Bronco Mendenhall was too small to play for his beloved BYU in the 1980s, but as a second-year head coach he is bigger than Utah’s Wasatch Mountains.
In only two years, he has restored BYU’s once crystalline reputation, on and off the field. Suddenly, critics are no longer looking through the Book of Mormon to see what it says about sexual assault. They no longer have Edwards on speed dial, asking him about BYU’s once terrifying offense, the one that in 2003 Crowton led to a humiliating 3-0 defeat against hated Utah. At home.
Mendenhall has lifted the Cougars back atop the Mountain West Conference. Their systematic 33-14 dismantling of fading Air Force on Saturday keeps them alone in first place and inched them toward the top 25 at 4-0 in the league and 6-2 overall. Beck, whom Crowton threw to the wolves as a freshman fresh off the plane from his Mormon mission in Portugal, has become one of the nation’s top passers.
But it’s more than wins and losses at BYU. It’s about discipline. It’s about conviction. It’s about faith. One chant is emanating through Mormon pockets around America this fall: The Y is back.
“Coach Mendenhall is the perfect fit for what this school needs,” said Beck, who carved up Air Force for 258 yards passing and three touchdowns. “Coach Crowton is a great guy. He’s a great coach. He’s one of the greatest offensive minds I know. But Coach Mendenhall has what this school needed.
“He runs the program the way it needs to be run.”
That’s not always easy for a 40-year-old who still looks young enough to be a roommate with the bevy of 25-year-olds dotting BYU’s roster. But Mendenhall earned their trust quickly. He established a consistent policy off the field, on the field and in class. The Cougars know what to expect in practice and if they slip up afterward.
“The word I use is ‘alignment,”‘ Mendenhall said. “We want to align the program with the mission of the university and the mission of the church.”
Under Crowton it became comical. His off-field warnings were ignored. He often took over play-calling duties from coordinators who would take off their headsets in disgust in the press box. Current players still joke about those days. The lack of discipline, however, was no laughing matter.
“People think BYU is in a bubble, that nothing goes wrong,” Cougars senior offensive tackle Jake Kuresa said. “But the same things happen here that happen everyplace else.
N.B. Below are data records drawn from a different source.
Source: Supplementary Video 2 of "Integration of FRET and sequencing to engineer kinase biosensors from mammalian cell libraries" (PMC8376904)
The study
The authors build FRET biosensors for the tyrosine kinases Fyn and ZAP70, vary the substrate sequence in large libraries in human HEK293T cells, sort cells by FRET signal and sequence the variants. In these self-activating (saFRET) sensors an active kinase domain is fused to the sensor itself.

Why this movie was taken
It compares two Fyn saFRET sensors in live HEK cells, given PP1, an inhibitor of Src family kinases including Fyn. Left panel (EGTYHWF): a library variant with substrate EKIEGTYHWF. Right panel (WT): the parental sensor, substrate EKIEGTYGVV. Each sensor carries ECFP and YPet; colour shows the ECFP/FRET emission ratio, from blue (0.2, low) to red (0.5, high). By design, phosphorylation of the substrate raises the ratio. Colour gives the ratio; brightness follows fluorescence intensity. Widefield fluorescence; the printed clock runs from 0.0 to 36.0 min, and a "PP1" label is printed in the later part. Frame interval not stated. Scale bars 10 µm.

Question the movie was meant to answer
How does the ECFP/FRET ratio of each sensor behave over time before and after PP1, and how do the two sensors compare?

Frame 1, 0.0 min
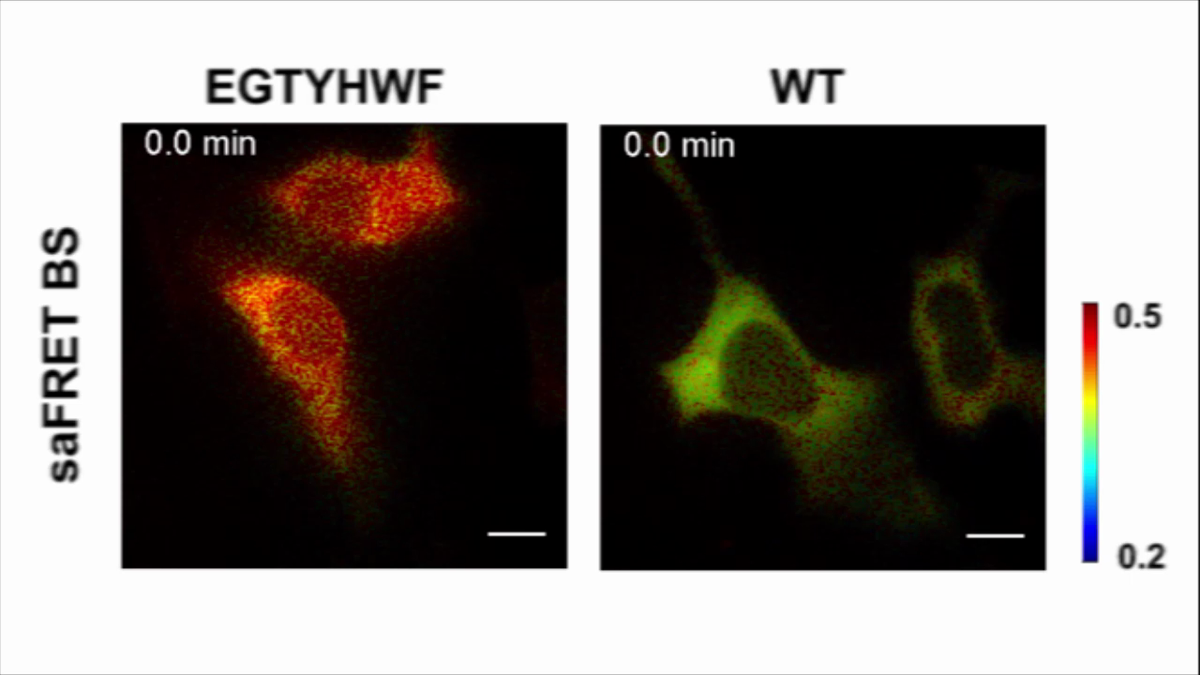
Each of these HEK cells carries a one-molecule kinase assay: an active Fyn kinase domain fused to a tyrosine substrate, held between ECFP and YPet. In sensors of this family, the phosphorylated tyrosine is typically captured by an SH2 domain in the same molecule, which changes the protein's shape, weakens energy transfer and raises the ECFP/FRET ratio. Cellular phosphatases remove the phosphate, so the ratio should reflect a balance between the two activities. PP1 blocks the kinase's ATP site, and will test how much of each signal depends on continuing kinase activity.

No PP1 label is shown yet, so this is the baseline. The EGTYHWF cells already sit near the top of the scale, roughly 0.43–0.48, while the WT cells lie mostly near 0.38–0.40. The simplest reading is that Fyn keeps more of the variant substrate phosphorylated, but an intrinsic difference in unphosphorylated FRET could contribute; the drop after PP1 should help separate these. Sensor fluorescence fills the cytoplasm and is weaker over the nuclei, especially in WT, probably because so large a fusion enters the nucleus poorly. Ratio speckle in dim regions is mostly noise, not local signalling.

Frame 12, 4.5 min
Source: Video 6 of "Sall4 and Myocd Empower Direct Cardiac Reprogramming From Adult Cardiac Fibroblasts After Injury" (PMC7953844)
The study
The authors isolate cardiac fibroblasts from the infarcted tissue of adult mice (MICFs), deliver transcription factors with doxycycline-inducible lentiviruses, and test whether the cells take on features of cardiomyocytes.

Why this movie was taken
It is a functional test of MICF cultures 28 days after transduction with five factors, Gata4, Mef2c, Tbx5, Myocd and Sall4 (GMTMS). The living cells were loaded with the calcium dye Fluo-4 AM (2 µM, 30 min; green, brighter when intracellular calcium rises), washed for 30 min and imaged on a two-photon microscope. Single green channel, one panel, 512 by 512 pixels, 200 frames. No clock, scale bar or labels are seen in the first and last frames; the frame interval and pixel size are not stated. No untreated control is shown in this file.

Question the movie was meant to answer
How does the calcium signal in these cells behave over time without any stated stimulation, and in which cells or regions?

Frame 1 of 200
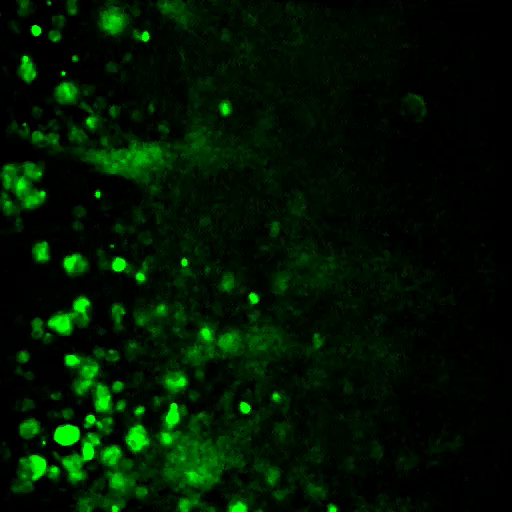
The culture holds fibroblasts from infarcted adult mouse heart, 28 days after receiving Gata4, Mef2c, Tbx5, Myocd and Sall4, which should push them toward a cardiomyocyte programme. Esterases inside living cells trap Fluo-4, so its signal follows free cytosolic calcium. In cardiomyocytes, calcium entering through L-type channels opens ryanodine receptors on the sarcoplasmic reticulum, flooding the whole cell; SERCA and sodium-calcium exchange then clear it, giving brief, repeated transients. Fibroblasts can also oscillate, usually more slowly through IP3-driven release, so spontaneous activity alone would not prove cardiac identity. The movie asks which cells, if any, cycle calcium unprompted.

At the start, the culture is mixed. Spread cells form a faint layer, including a tapered, elongated cell or group of cells and a broad patch among the crowded bodies, both moderately bright. Many compact, round bodies of very different sizes are much brighter, some saturated; these are probably rounded, stressed or dying cells and fragments, where thickness, concentrated dye or lost calcium control could each raise the signal. The darkest side of the field may reflect uneven focus or excitation rather than low calcium. One frame cannot separate resting calcium from a transient, so the spread cells' brightness is only a baseline for comparison.

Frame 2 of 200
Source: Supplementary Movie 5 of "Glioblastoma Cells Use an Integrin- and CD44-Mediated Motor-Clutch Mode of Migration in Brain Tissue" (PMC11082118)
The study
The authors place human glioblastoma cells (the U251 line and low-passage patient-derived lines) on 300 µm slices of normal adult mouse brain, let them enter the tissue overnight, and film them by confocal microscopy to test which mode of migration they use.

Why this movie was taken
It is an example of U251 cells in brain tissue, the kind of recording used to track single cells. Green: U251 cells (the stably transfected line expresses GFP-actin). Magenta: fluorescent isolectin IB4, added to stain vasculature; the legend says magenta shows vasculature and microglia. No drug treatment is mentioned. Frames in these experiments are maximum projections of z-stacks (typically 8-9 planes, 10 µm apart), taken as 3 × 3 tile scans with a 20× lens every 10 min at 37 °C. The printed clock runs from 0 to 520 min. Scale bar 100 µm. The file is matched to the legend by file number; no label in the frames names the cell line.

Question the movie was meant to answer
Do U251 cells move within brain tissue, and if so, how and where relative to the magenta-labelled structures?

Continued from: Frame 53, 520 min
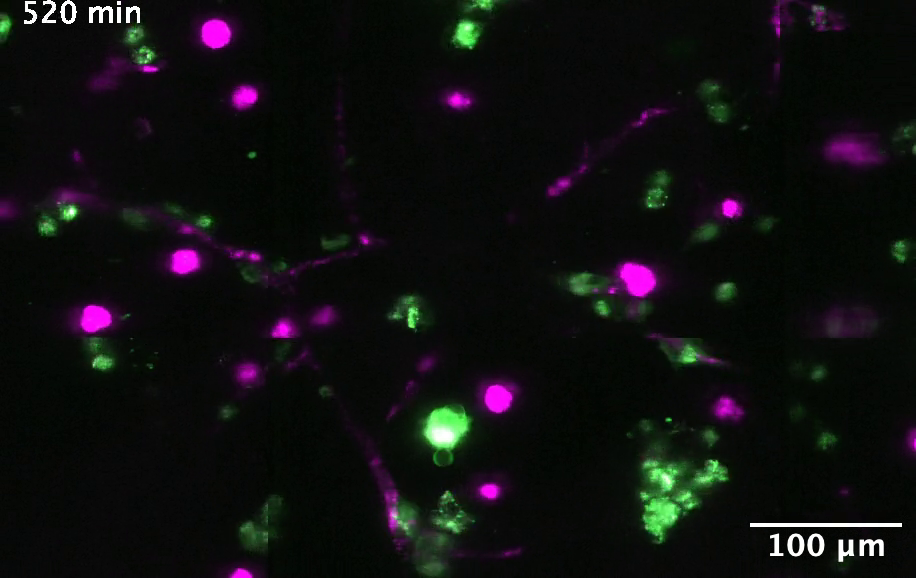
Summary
U251 cells behave in two ways in this slice. Those on lectin-positive strands, probably vessels, travel in steps from the first hour. On the vertical strand one faint cell covers about 60 µm by 160 min, pauses, then reaches the node about 150 µm down by 350 min and turns onto the oblique vessel's arm; a second follows from about 290 min. A slender cell leaves the thick vessel at about 110 min and travels nearly 200 µm in all, turning toward the branch point. Two rounded cells climb the lower vessel by about 30–70 µm before 180 min and part at a side branch. At the branch point, a cell protrudes and withdraws (0–110 min), hauls its rear forward about 20 µm (110–150 min), recoils about 10 µm, then repeats protrusion (260–290 min) and rear closure (340–350 min); from 460 min the mass resolves into two or more bodies, and the front one moves onto the next strand.

Cells off the vessels mostly round up, split into lobes, merge or fragment in place, so changing shape alone does not carry them. Probable microglia move among both groups.

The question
Largely answered. U251 cells move, and the obvious travel follows lectin-positive strands in several places from 20 to 520 min, mostly at some 10–50 µm per hour with pauses; directions vary. Most rounded cells away from strands show little net displacement. That contrast may not be general: in other work, U251 cells in mouse slices moved at indistinguishable rates near and away from vessels (PMC6818150), and many of the rounded cells here may be on the surface, stressed or dying. Elongation, rear retraction and shifting vessels favour adhesive, stepwise migration over blebbing, but this is inference: adhesions and forces are unseen, and 10 min intervals miss most blebs. Projection cannot show whether cells lie on, inside or above vessels. Faint cells and tile seams make some identities uncertain.

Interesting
Vessels shift beside moving cells. The node ahead of the vertical-strand cell comes about 16 µm toward it (20–140 min) and returns at 230–280 min as the cell moves on; a strand beyond the branch-point cell comes about 25 µm closer (150–290 min). Cells probably pull, as reported for U251 in slices (PMC6818150), though local tissue relaxation is possible. I am sure of most of the displacement, less of its cause. Laser-cutting the cell, or inhibiting myosin or integrins, should release the vessel.

Two cells in succession turn from the vertical strand toward the same arm (from about 380 and 500 min). A faint lectin link suggests one bending track; matrix left by the leader or a chemical cue could also steer them. I am moderately sure of the turns, not the cause. Following many junctions in 3D, and ablating leaders, would test this.

The brightest round cell grows an actin-rimmed sphere from 490 min, about 13 µm across and still enlarging at 520 min, without moving. It is probably a bleb of a stressed or dying cell. I am confident of the growth, not its cause. Death and membrane dyes, filming every few seconds, and myosin inhibition would distinguish stress from failed bleb motility.

The difference is here it’s not accepted.”
Mendenhall had seen it all as defensive coordinator under Crowton. After Crowton’s firing and Mendenhall’s promotion, he went about restoring the BYU of old. To lift a miserable offense, he dipped into BYU’s past and hired Brandon Doman, BYU’s all-conference quarterback from 2001, as quarterbacks coach, and Robert Anae, a guard on the 1984 title team, away from Texas Tech as offensive coordinator.
You can tell old is new at BYU. With about 6 1/2 minutes left in Saturday’s rout, running back Fui Vakapuna collared a Falcon after the whistle and threw him to the ground for no apparent reason. No whistle came but Anae did, getting in Vakapuna’s face and then gathering the offense to deliver the same message: “I don’t want to see any of that kind of stuff on the field!”
The players listened. They have listened for two years. Now they have something to say to Utah fans: WHERE’S YOUR SIGN NOW?